Description of the task: Please give back the listing below in full. Change nothing.

Material for this task:
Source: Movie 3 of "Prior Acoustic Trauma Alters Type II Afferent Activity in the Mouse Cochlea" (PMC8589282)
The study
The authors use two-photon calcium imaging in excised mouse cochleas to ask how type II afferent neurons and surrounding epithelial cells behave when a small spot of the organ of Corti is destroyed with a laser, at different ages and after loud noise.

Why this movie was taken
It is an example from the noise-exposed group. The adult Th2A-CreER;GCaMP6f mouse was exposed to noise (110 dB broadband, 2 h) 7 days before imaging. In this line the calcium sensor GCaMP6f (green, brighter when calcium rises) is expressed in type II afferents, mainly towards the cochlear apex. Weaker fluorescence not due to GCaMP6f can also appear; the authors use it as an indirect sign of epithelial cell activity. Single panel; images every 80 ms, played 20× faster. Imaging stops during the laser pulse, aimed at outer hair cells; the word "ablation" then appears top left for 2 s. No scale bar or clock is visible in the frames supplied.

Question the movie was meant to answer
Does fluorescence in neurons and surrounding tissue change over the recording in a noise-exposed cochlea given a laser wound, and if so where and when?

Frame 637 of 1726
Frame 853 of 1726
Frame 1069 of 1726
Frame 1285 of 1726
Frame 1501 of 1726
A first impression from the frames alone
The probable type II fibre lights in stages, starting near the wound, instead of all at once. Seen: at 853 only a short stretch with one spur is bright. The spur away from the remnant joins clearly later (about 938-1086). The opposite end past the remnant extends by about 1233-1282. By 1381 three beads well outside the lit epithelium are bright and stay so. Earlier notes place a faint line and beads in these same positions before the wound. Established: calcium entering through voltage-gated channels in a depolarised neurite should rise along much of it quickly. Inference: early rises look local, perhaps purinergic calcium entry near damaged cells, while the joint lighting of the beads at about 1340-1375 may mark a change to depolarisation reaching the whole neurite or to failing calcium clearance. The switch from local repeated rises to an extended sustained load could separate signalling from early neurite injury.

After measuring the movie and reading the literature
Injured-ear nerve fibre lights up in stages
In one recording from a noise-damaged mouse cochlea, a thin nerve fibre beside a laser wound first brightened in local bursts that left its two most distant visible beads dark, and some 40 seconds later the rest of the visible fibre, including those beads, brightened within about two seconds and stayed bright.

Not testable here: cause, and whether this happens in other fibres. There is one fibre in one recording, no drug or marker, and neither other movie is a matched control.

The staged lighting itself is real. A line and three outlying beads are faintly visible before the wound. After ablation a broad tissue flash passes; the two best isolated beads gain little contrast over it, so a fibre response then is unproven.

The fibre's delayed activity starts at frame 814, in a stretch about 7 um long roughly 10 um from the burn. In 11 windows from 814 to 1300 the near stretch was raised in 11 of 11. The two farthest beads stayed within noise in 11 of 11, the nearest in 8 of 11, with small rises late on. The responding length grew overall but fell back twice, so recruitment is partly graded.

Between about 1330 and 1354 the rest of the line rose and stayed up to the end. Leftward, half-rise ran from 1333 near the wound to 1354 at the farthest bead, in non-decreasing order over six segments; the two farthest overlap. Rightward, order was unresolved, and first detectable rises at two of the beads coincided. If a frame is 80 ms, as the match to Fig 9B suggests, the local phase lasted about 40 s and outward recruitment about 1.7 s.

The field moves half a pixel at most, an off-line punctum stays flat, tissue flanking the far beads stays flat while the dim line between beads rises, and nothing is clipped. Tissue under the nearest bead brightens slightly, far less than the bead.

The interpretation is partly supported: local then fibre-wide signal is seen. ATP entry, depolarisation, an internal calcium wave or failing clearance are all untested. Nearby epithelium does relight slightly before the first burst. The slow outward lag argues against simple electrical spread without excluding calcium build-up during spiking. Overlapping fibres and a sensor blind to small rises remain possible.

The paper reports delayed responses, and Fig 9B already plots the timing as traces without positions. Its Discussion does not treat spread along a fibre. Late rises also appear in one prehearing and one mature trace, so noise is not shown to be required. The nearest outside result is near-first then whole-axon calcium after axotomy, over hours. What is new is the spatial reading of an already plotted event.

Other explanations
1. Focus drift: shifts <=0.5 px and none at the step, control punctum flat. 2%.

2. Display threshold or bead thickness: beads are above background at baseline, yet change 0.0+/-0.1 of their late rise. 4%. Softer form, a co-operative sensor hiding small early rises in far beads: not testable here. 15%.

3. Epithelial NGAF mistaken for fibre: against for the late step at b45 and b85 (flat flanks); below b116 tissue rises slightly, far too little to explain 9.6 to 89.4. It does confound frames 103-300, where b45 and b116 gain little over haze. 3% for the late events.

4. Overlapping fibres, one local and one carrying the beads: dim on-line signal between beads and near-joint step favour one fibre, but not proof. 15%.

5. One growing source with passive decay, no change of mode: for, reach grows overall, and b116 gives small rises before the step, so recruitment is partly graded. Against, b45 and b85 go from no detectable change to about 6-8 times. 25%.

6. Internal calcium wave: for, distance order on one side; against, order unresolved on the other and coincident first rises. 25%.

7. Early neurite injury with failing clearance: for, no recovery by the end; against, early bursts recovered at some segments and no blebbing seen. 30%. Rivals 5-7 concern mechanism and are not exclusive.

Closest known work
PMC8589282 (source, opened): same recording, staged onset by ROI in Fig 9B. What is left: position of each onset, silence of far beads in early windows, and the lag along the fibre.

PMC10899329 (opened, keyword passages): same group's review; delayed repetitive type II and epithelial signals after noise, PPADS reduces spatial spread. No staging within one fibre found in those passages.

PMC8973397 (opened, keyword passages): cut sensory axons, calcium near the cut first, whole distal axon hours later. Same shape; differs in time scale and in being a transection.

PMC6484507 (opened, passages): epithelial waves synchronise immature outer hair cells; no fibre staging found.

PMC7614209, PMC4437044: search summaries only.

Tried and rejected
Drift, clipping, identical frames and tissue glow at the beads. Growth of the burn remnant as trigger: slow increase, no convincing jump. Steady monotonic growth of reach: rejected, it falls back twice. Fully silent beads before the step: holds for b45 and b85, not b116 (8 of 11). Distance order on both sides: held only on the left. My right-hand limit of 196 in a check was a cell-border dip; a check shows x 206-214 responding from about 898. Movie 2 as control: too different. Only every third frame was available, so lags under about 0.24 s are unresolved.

Solved exercise:
Source: Movie 3 of "Prior Acoustic Trauma Alters Type II Afferent Activity in the Mouse Cochlea" (PMC8589282)
The study
The authors use two-photon calcium imaging in excised mouse cochleas to ask how type II afferent neurons and surrounding epithelial cells behave when a small spot of the organ of Corti is destroyed with a laser, at different ages and after loud noise.

Why this movie was taken
It is an example from the noise-exposed group. The adult Th2A-CreER;GCaMP6f mouse was exposed to noise (110 dB broadband, 2 h) 7 days before imaging. In this line the calcium sensor GCaMP6f (green, brighter when calcium rises) is expressed in type II afferents, mainly towards the cochlear apex. Weaker fluorescence not due to GCaMP6f can also appear; the authors use it as an indirect sign of epithelial cell activity. Single panel; images every 80 ms, played 20× faster. Imaging stops during the laser pulse, aimed at outer hair cells; the word "ablation" then appears top left for 2 s. No scale bar or clock is visible in the frames supplied.

Question the movie was meant to answer
Does fluorescence in neurons and surrounding tissue change over the recording in a noise-exposed cochlea given a laser wound, and if so where and when?

Frame 637 of 1726
Frame 853 of 1726
Frame 1069 of 1726
Frame 1285 of 1726
Frame 1501 of 1726
A first impression from the frames alone
The probable type II fibre lights in stages, starting near the wound, instead of all at once. Seen: at 853 only a short stretch with one spur is bright. The spur away from the remnant joins clearly later (about 938-1086). The opposite end past the remnant extends by about 1233-1282. By 1381 three beads well outside the lit epithelium are bright and stay so. Earlier notes place a faint line and beads in these same positions before the wound. Established: calcium entering through voltage-gated channels in a depolarised neurite should rise along much of it quickly. Inference: early rises look local, perhaps purinergic calcium entry near damaged cells, while the joint lighting of the beads at about 1340-1375 may mark a change to depolarisation reaching the whole neurite or to failing calcium clearance. The switch from local repeated rises to an extended sustained load could separate signalling from early neurite injury.

After measuring the movie and reading the literature
Injured-ear nerve fibre lights up in stages
In one recording from a noise-damaged mouse cochlea, a thin nerve fibre beside a laser wound first brightened in local bursts that left its two most distant visible beads dark, and some 40 seconds later the rest of the visible fibre, including those beads, brightened within about two seconds and stayed bright.

Not testable here: cause, and whether this happens in other fibres. There is one fibre in one recording, no drug or marker, and neither other movie is a matched control.

The staged lighting itself is real. A line and three outlying beads are faintly visible before the wound. After ablation a broad tissue flash passes; the two best isolated beads gain little contrast over it, so a fibre response then is unproven.

The fibre's delayed activity starts at frame 814, in a stretch about 7 um long roughly 10 um from the burn. In 11 windows from 814 to 1300 the near stretch was raised in 11 of 11. The two farthest beads stayed within noise in 11 of 11, the nearest in 8 of 11, with small rises late on. The responding length grew overall but fell back twice, so recruitment is partly graded.

Between about 1330 and 1354 the rest of the line rose and stayed up to the end. Leftward, half-rise ran from 1333 near the wound to 1354 at the farthest bead, in non-decreasing order over six segments; the two farthest overlap. Rightward, order was unresolved, and first detectable rises at two of the beads coincided. If a frame is 80 ms, as the match to Fig 9B suggests, the local phase lasted about 40 s and outward recruitment about 1.7 s.

The field moves half a pixel at most, an off-line punctum stays flat, tissue flanking the far beads stays flat while the dim line between beads rises, and nothing is clipped. Tissue under the nearest bead brightens slightly, far less than the bead.

The interpretation is partly supported: local then fibre-wide signal is seen. ATP entry, depolarisation, an internal calcium wave or failing clearance are all untested. Nearby epithelium does relight slightly before the first burst. The slow outward lag argues against simple electrical spread without excluding calcium build-up during spiking. Overlapping fibres and a sensor blind to small rises remain possible.

The paper reports delayed responses, and Fig 9B already plots the timing as traces without positions. Its Discussion does not treat spread along a fibre. Late rises also appear in one prehearing and one mature trace, so noise is not shown to be required. The nearest outside result is near-first then whole-axon calcium after axotomy, over hours. What is new is the spatial reading of an already plotted event.

Other explanations
1. Focus drift: shifts <=0.5 px and none at the step, control punctum flat. 2%.

2. Display threshold or bead thickness: beads are above background at baseline, yet change 0.0+/-0.1 of their late rise. 4%. Softer form, a co-operative sensor hiding small early rises in far beads: not testable here. 15%.

3. Epithelial NGAF mistaken for fibre: against for the late step at b45 and b85 (flat flanks); below b116 tissue rises slightly, far too little to explain 9.6 to 89.4. It does confound frames 103-300, where b45 and b116 gain little over haze. 3% for the late events.

4. Overlapping fibres, one local and one carrying the beads: dim on-line signal between beads and near-joint step favour one fibre, but not proof. 15%.

5. One growing source with passive decay, no change of mode: for, reach grows overall, and b116 gives small rises before the step, so recruitment is partly graded. Against, b45 and b85 go from no detectable change to about 6-8 times. 25%.

6. Internal calcium wave: for, distance order on one side; against, order unresolved on the other and coincident first rises. 25%.

7. Early neurite injury with failing clearance: for, no recovery by the end; against, early bursts recovered at some segments and no blebbing seen. 30%. Rivals 5-7 concern mechanism and are not exclusive.

Closest known work
PMC8589282 (source, opened): same recording, staged onset by ROI in Fig 9B. What is left: position of each onset, silence of far beads in early windows, and the lag along the fibre.

PMC10899329 (opened, keyword passages): same group's review; delayed repetitive type II and epithelial signals after noise, PPADS reduces spatial spread. No staging within one fibre found in those passages.

PMC8973397 (opened, keyword passages): cut sensory axons, calcium near the cut first, whole distal axon hours later. Same shape; differs in time scale and in being a transection.

PMC6484507 (opened, passages): epithelial waves synchronise immature outer hair cells; no fibre staging found.

PMC7614209, PMC4437044: search summaries only.

Tried and rejected
Drift, clipping, identical frames and tissue glow at the beads. Growth of the burn remnant as trigger: slow increase, no convincing jump. Steady monotonic growth of reach: rejected, it falls back twice. Fully silent beads before the step: holds for b45 and b85, not b116 (8 of 11). Distance order on both sides: held only on the left. My right-hand limit of 196 in a check was a cell-border dip; a check shows x 206-214 responding from about 898. Movie 2 as control: too different. Only every third frame was available, so lags under about 0.24 s are unresolved.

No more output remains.